• TASK GOAL:
Find every line in the data that contains the word "Withania". Return each of those lines.

(INPUT RECORDS)

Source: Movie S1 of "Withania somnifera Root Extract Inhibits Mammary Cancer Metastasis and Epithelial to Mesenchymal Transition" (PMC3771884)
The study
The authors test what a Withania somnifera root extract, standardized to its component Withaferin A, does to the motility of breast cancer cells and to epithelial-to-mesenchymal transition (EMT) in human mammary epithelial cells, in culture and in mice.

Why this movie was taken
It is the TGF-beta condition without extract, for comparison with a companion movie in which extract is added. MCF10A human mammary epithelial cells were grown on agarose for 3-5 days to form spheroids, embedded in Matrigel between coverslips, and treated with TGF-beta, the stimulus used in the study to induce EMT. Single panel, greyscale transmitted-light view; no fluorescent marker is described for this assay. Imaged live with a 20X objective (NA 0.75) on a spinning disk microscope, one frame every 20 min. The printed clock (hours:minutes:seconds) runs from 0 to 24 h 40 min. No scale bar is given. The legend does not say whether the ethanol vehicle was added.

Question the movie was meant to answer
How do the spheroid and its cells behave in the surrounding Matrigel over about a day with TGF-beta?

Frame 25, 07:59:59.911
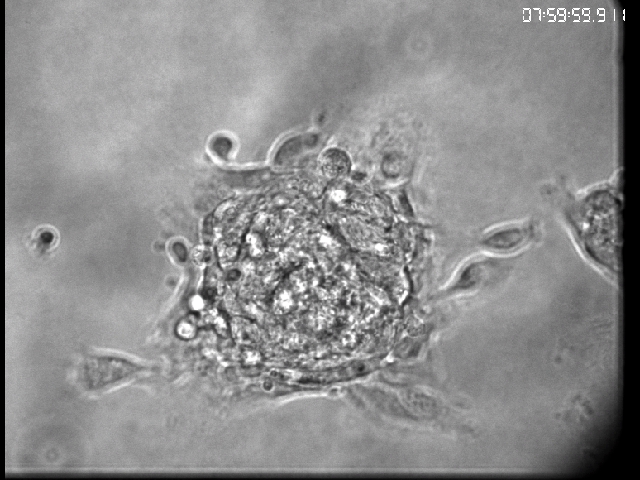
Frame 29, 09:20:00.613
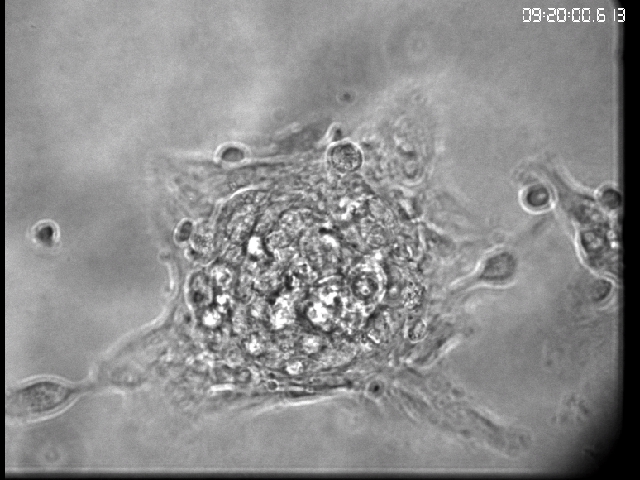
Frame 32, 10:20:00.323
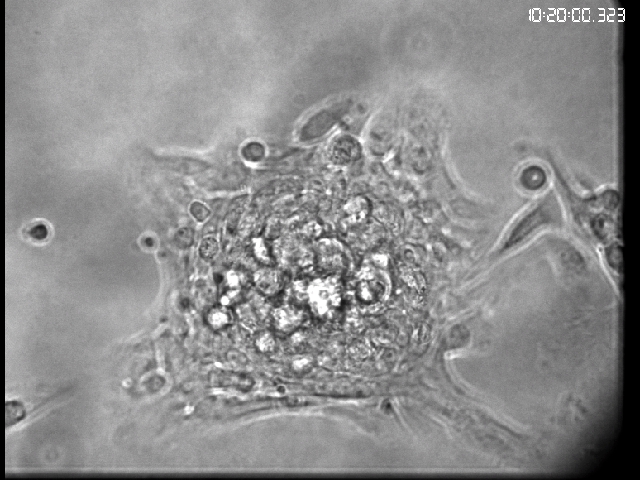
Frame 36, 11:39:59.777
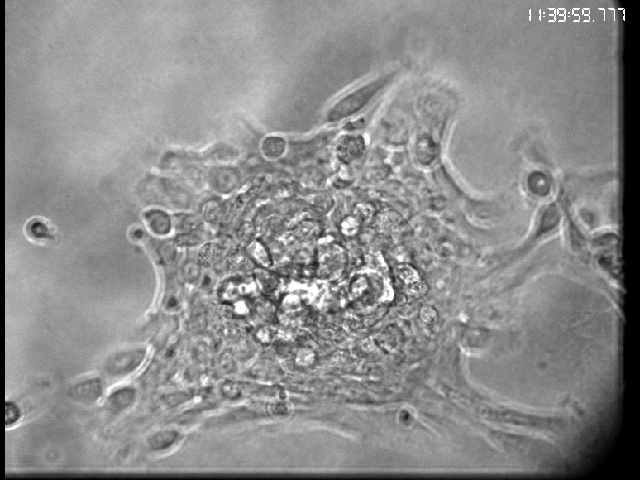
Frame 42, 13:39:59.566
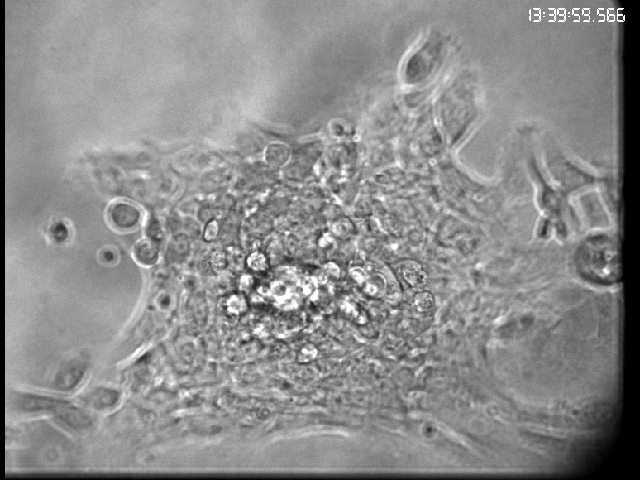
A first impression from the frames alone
Long-lived bullseye, a round body inside a ring with a bright crescent, possibly cell-in-cell. Seen: from about 8:20 a round body sits inside a second outline with a bright crescent on one side. It stays recognisable to about 14:00 while its neighbours rearrange. Established: MCF10A cells held without matrix attachment can undergo entosis, in which one live cell enters another, and these spheroids spent days on agarose. Inference: the nested outline may be an internalised cell in a vacuole, so the core could be cleared by cell-in-cell invasion as well as ordinary death and debris uptake. Two overlapping round cells would look similar.

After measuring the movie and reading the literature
A bullseye-shaped body in a spreading cell ball
One target-shaped body really does sit in the core of one spreading spheroid for about two hours as a clear bullseye, but a lone rounded cell in the same movie made rings of the same size, so the picture cannot show whether one cell is inside another.

The decisive tests cannot be run here: there are no membrane, nuclear or vacuole labels and no z-stack. What follows concerns one body in one spheroid.

The spheroid flattens as its cells crawl into the gel, leaving a bright refractile core. To the right of it a target-like body appears at about 8:40, with a bright centre, a dark ring at 10.5 px and a bright ring at 19 px. It is real: in 4 consecutive frames it is the strongest of 163-172 such patterns in the spheroid. It is not unique, since other spots in the core score as high in other frames. The score was chosen after seeing the object, and an earlier radial score ranked it only 6-26. The lifetime was overstated: the bullseye is clear for frames 27-34, a little over two hours; in frames 35-38 it becomes a round outline with an off-centre patch and a wedge-shaped crescent; from frame 39 it breaks up.

Is one cell inside another? The controls pull both ways. A rounded cell standing alone by the smaller cluster shows rings at 10 and 18.5 px and passes the ring score in 8 of 11 frames. A single cell can therefore look like this. But only 1 of the 5 round bodies I tracked did so for long; most have a dark centre and one halo. Nor does the whole profile of the matching cell agree well with the bullseye. The single-cell reading is thus possible, not demonstrated.

The crescent's brightest part is mostly above in early frames and at right later, and in frames 36-43 it continues into a neighbour's edge. This suggests packed cells at least as much as a host nucleus (inference). Figure 4E appears to show the same spheroid at another focal plane, with a ringed spot at nearly the same place at 10 h. That makes an accidental overlap less likely, but a single refractile sphere would also give rings at two planes, and the match was made by eye.

The companion movie shows no clear bullseye (0 of 1), but its spheroid stays compact and dim.

The paper discusses only invasion here. Entotic corpse vacuoles in MCF10A are known, as is entosis after detachment and proof of light-microscopy candidates by electron microscopy. I put a single rounded or dying cell at about 35%, cell-in-cell at 30% and packed cells at 30%. The wider claim, that cell-in-cell invasion clears the core, has no support from one unlabelled object.

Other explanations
1. Cell-in-cell (live entosis or an engulfed corpse), about 30%. For: round nested outlines with a crescent; core and ring near-concentric over 7 frames; a ringed spot near the same place in the Figure 4E 10 h panel, apparently another focal plane of the same spheroid (registered by eye, inference); most single bodies do not look like this. Against: 0 entry events seen; no membrane, nucleus or vacuole shown; the crescent's brightest part changes place and in frames 36-43 continues into a wedge-shaped neighbour.
2. Two or more overlapping or packed cells, about 30%. For: crowded, rearranging core; the wedge-shaped neighbour; similar high scores elsewhere in the core for two or three frames. Against: near-concentric for 7 frames (offset up to about 3.5 px against ring radius 19); ringed in the Figure 4E plane too.
3. Chance texture, under 5%: rank 1 in 4 consecutive frames at a steady place.

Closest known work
Nearest: PMC5813257 (opened, passages): MCF10A entotic corpse vacuoles imaged with LC3, LAMP1 and DNA. Same cell line; it has markers, but the passages read concern no spheroid and no TGF-beta.
PMC5505699 (opened, passages): 8 h in suspension gives about 10% cell-in-cell in 16HBE control cells. Same trigger (detachment); other cell line.
PMC5624876 (opened, passages): MCF7 and A431 entosis, 13 MCF7 cells filmed, round inner cell, crescent outer nucleus, proof by correlative electron microscopy. Similar look; proof differs.
PMC10907354 (opened, passages): review citing release of internalised MCF7 and MCF10A cells.
PMC10418304 (opened, passages): criteria for entotic figures in stained sections, needing at least four of six nuclear, cytoplasmic and vacuole features.
Left as new: only an unproven candidate in a TGF-beta-treated MCF10A spheroid. No report of that setting came up in my searches of titles and abstracts, a limited search.

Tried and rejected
Radial-variance score: went against the finding, ranking the body only 6-26 in frames 26-34, because it prefers isolated bodies on plain background; replaced by the centre-dark-bright score, chosen after seeing the object, so the ranks are descriptive. First null with random points used fewer offsets than the test; replaced by the whole-movie scan. Whole-profile correlation did not support a match with the isolated cell. The isolated-cell track is not valid before frame 30 and fails from frame 39, when it elongates. The mark at (111,256) was empty. In a check the late-left-round and bud tracks may drift in some frames. No pixel size used: the Figure 4E scale bar has no stated length in the legend.

(End INPUT RECORDS)

• RESPONSE BELOW:
Source: Movie S1 of "Withania somnifera Root Extract Inhibits Mammary Cancer Metastasis and Epithelial to Mesenchymal Transition" (PMC3771884)
The authors test what a Withania somnifera root extract, standardized to its component Withaferin A, does to the motility of breast cancer cells and to epithelial-to-mesenchymal transition (EMT) in human mammary epithelial cells, in culture and in mice.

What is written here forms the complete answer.